ACTIVITY: Type out the lines below exactly, pictures excluded.

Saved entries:
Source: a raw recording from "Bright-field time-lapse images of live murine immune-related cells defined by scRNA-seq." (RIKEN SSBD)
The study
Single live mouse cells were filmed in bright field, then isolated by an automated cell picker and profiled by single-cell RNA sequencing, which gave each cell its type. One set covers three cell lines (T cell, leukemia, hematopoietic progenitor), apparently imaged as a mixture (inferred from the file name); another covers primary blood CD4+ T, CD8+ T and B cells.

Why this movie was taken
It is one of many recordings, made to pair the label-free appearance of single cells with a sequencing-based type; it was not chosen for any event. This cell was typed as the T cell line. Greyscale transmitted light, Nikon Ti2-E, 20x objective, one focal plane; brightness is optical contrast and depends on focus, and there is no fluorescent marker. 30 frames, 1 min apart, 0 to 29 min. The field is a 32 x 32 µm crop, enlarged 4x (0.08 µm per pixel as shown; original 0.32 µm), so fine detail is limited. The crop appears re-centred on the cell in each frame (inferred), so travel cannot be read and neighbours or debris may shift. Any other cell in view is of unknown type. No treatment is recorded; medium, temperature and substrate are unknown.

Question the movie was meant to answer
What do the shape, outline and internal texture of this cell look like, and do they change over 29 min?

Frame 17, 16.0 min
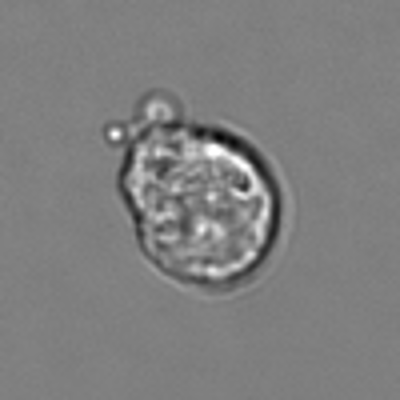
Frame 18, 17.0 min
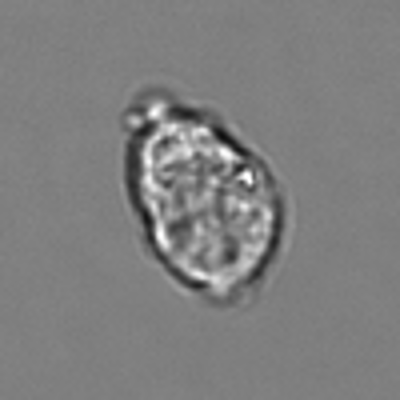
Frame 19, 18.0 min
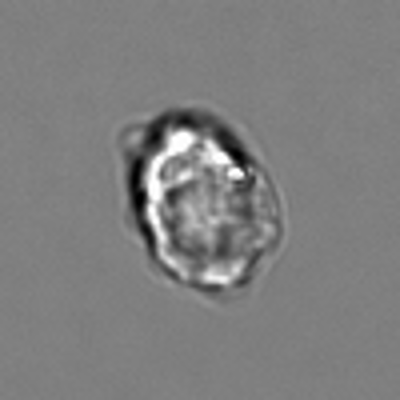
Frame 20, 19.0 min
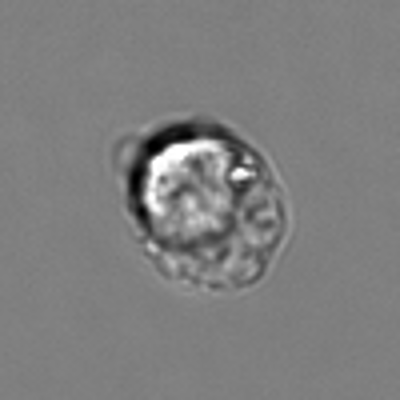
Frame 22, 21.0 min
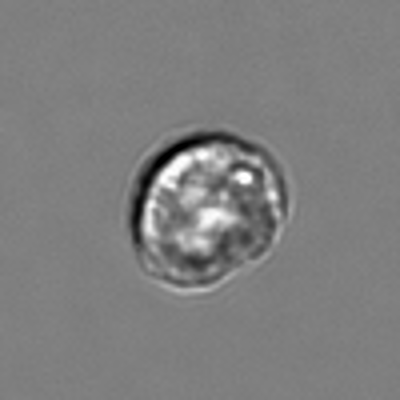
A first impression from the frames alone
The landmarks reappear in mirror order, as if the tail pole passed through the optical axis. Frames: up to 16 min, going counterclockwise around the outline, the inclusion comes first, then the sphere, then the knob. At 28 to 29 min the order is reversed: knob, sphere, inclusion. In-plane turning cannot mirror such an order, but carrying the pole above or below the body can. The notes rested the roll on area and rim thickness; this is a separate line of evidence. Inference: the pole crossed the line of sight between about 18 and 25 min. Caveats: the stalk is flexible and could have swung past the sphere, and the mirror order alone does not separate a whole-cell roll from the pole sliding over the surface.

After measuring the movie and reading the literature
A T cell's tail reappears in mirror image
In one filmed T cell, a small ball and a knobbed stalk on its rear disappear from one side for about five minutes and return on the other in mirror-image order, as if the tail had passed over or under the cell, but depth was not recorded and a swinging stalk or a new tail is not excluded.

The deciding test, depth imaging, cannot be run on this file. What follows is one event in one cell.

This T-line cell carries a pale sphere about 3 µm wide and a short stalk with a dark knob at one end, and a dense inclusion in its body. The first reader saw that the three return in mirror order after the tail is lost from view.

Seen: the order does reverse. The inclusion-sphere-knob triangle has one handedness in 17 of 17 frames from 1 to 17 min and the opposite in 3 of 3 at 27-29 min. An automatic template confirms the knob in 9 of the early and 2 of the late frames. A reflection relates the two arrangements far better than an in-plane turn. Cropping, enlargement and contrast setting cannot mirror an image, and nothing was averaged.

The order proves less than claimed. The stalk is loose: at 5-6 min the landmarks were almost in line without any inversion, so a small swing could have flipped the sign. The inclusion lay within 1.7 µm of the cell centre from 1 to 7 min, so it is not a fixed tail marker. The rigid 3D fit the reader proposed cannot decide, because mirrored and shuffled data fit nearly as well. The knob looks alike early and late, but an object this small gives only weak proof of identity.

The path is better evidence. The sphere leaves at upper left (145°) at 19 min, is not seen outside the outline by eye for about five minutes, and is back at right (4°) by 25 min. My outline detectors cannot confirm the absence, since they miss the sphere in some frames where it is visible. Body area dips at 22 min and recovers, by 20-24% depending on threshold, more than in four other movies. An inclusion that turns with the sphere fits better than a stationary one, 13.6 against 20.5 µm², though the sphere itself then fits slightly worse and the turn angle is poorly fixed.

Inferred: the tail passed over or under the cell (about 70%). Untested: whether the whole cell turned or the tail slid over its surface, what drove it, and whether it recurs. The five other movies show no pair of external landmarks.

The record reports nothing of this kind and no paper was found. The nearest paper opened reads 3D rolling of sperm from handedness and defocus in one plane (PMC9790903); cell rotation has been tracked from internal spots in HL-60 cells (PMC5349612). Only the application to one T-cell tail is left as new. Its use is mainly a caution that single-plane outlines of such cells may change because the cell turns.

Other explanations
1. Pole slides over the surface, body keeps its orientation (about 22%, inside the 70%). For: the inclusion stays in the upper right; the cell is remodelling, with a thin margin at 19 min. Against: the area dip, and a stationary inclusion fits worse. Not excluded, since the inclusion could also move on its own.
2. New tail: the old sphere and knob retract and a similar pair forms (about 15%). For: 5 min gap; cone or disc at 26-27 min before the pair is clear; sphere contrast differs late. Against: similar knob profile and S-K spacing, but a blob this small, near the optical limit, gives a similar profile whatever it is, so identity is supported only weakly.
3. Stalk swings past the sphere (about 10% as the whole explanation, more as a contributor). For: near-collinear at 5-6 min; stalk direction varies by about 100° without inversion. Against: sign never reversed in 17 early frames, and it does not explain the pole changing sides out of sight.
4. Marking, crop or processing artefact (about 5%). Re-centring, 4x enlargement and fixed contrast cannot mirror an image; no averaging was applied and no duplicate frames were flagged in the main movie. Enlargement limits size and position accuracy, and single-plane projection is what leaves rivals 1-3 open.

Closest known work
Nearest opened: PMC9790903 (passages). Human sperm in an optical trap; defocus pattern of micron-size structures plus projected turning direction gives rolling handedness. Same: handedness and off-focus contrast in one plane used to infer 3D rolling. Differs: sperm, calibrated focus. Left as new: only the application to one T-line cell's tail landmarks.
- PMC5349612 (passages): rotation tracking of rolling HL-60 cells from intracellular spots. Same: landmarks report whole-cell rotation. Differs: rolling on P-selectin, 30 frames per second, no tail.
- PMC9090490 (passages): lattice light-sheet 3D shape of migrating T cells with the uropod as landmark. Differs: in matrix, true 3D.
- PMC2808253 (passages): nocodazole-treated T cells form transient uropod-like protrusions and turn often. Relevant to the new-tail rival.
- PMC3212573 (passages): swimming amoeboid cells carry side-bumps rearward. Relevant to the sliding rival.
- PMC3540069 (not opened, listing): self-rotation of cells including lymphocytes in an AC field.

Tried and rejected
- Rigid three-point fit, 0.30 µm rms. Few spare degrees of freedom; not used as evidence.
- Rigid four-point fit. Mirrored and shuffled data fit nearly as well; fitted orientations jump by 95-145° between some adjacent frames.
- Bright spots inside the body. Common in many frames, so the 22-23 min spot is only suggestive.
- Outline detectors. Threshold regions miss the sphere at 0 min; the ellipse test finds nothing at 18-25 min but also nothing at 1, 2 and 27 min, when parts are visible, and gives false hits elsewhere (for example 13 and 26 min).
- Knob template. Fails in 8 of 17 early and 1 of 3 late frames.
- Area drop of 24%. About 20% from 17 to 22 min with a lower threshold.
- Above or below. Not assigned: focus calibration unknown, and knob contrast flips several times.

EXPECTED ANSWER:
Source: a raw recording from "Bright-field time-lapse images of live murine immune-related cells defined by scRNA-seq." (RIKEN SSBD)
The study
Single live mouse cells were filmed in bright field, then isolated by an automated cell picker and profiled by single-cell RNA sequencing, which gave each cell its type. One set covers three cell lines (T cell, leukemia, hematopoietic progenitor), apparently imaged as a mixture (inferred from the file name); another covers primary blood CD4+ T, CD8+ T and B cells.

Why this movie was taken
It is one of many recordings, made to pair the label-free appearance of single cells with a sequencing-based type; it was not chosen for any event. This cell was typed as the T cell line. Greyscale transmitted light, Nikon Ti2-E, 20x objective, one focal plane; brightness is optical contrast and depends on focus, and there is no fluorescent marker. 30 frames, 1 min apart, 0 to 29 min. The field is a 32 x 32 µm crop, enlarged 4x (0.08 µm per pixel as shown; original 0.32 µm), so fine detail is limited. The crop appears re-centred on the cell in each frame (inferred), so travel cannot be read and neighbours or debris may shift. Any other cell in view is of unknown type. No treatment is recorded; medium, temperature and substrate are unknown.

Question the movie was meant to answer
What do the shape, outline and internal texture of this cell look like, and do they change over 29 min?

Frame 17, 16.0 min
Frame 18, 17.0 min
Frame 19, 18.0 min
Frame 20, 19.0 min
Frame 22, 21.0 min
A first impression from the frames alone
The landmarks reappear in mirror order, as if the tail pole passed through the optical axis. Frames: up to 16 min, going counterclockwise around the outline, the inclusion comes first, then the sphere, then the knob. At 28 to 29 min the order is reversed: knob, sphere, inclusion. In-plane turning cannot mirror such an order, but carrying the pole above or below the body can. The notes rested the roll on area and rim thickness; this is a separate line of evidence. Inference: the pole crossed the line of sight between about 18 and 25 min. Caveats: the stalk is flexible and could have swung past the sphere, and the mirror order alone does not separate a whole-cell roll from the pole sliding over the surface.

After measuring the movie and reading the literature
A T cell's tail reappears in mirror image
In one filmed T cell, a small ball and a knobbed stalk on its rear disappear from one side for about five minutes and return on the other in mirror-image order, as if the tail had passed over or under the cell, but depth was not recorded and a swinging stalk or a new tail is not excluded.

The deciding test, depth imaging, cannot be run on this file. What follows is one event in one cell.

This T-line cell carries a pale sphere about 3 µm wide and a short stalk with a dark knob at one end, and a dense inclusion in its body. The first reader saw that the three return in mirror order after the tail is lost from view.

Seen: the order does reverse. The inclusion-sphere-knob triangle has one handedness in 17 of 17 frames from 1 to 17 min and the opposite in 3 of 3 at 27-29 min. An automatic template confirms the knob in 9 of the early and 2 of the late frames. A reflection relates the two arrangements far better than an in-plane turn. Cropping, enlargement and contrast setting cannot mirror an image, and nothing was averaged.

The order proves less than claimed. The stalk is loose: at 5-6 min the landmarks were almost in line without any inversion, so a small swing could have flipped the sign. The inclusion lay within 1.7 µm of the cell centre from 1 to 7 min, so it is not a fixed tail marker. The rigid 3D fit the reader proposed cannot decide, because mirrored and shuffled data fit nearly as well. The knob looks alike early and late, but an object this small gives only weak proof of identity.

The path is better evidence. The sphere leaves at upper left (145°) at 19 min, is not seen outside the outline by eye for about five minutes, and is back at right (4°) by 25 min. My outline detectors cannot confirm the absence, since they miss the sphere in some frames where it is visible. Body area dips at 22 min and recovers, by 20-24% depending on threshold, more than in four other movies. An inclusion that turns with the sphere fits better than a stationary one, 13.6 against 20.5 µm², though the sphere itself then fits slightly worse and the turn angle is poorly fixed.

Inferred: the tail passed over or under the cell (about 70%). Untested: whether the whole cell turned or the tail slid over its surface, what drove it, and whether it recurs. The five other movies show no pair of external landmarks.

The record reports nothing of this kind and no paper was found. The nearest paper opened reads 3D rolling of sperm from handedness and defocus in one plane (PMC9790903); cell rotation has been tracked from internal spots in HL-60 cells (PMC5349612). Only the application to one T-cell tail is left as new. Its use is mainly a caution that single-plane outlines of such cells may change because the cell turns.

Other explanations
1. Pole slides over the surface, body keeps its orientation (about 22%, inside the 70%). For: the inclusion stays in the upper right; the cell is remodelling, with a thin margin at 19 min. Against: the area dip, and a stationary inclusion fits worse. Not excluded, since the inclusion could also move on its own.
2. New tail: the old sphere and knob retract and a similar pair forms (about 15%). For: 5 min gap; cone or disc at 26-27 min before the pair is clear; sphere contrast differs late. Against: similar knob profile and S-K spacing, but a blob this small, near the optical limit, gives a similar profile whatever it is, so identity is supported only weakly.
3. Stalk swings past the sphere (about 10% as the whole explanation, more as a contributor). For: near-collinear at 5-6 min; stalk direction varies by about 100° without inversion. Against: sign never reversed in 17 early frames, and it does not explain the pole changing sides out of sight.
4. Marking, crop or processing artefact (about 5%). Re-centring, 4x enlargement and fixed contrast cannot mirror an image; no averaging was applied and no duplicate frames were flagged in the main movie. Enlargement limits size and position accuracy, and single-plane projection is what leaves rivals 1-3 open.

Closest known work
Nearest opened: PMC9790903 (passages). Human sperm in an optical trap; defocus pattern of micron-size structures plus projected turning direction gives rolling handedness. Same: handedness and off-focus contrast in one plane used to infer 3D rolling. Differs: sperm, calibrated focus. Left as new: only the application to one T-line cell's tail landmarks.
- PMC5349612 (passages): rotation tracking of rolling HL-60 cells from intracellular spots. Same: landmarks report whole-cell rotation. Differs: rolling on P-selectin, 30 frames per second, no tail.
- PMC9090490 (passages): lattice light-sheet 3D shape of migrating T cells with the uropod as landmark. Differs: in matrix, true 3D.
- PMC2808253 (passages): nocodazole-treated T cells form transient uropod-like protrusions and turn often. Relevant to the new-tail rival.
- PMC3212573 (passages): swimming amoeboid cells carry side-bumps rearward. Relevant to the sliding rival.
- PMC3540069 (not opened, listing): self-rotation of cells including lymphocytes in an AC field.

Tried and rejected
- Rigid three-point fit, 0.30 µm rms. Few spare degrees of freedom; not used as evidence.
- Rigid four-point fit. Mirrored and shuffled data fit nearly as well; fitted orientations jump by 95-145° between some adjacent frames.
- Bright spots inside the body. Common in many frames, so the 22-23 min spot is only suggestive.
- Outline detectors. Threshold regions miss the sphere at 0 min; the ellipse test finds nothing at 18-25 min but also nothing at 1, 2 and 27 min, when parts are visible, and gives false hits elsewhere (for example 13 and 26 min).
- Knob template. Fails in 8 of 17 early and 1 of 3 late frames.
- Area drop of 24%. About 20% from 17 to 22 min with a lower threshold.
- Above or below. Not assigned: focus calibration unknown, and knob contrast flips several times.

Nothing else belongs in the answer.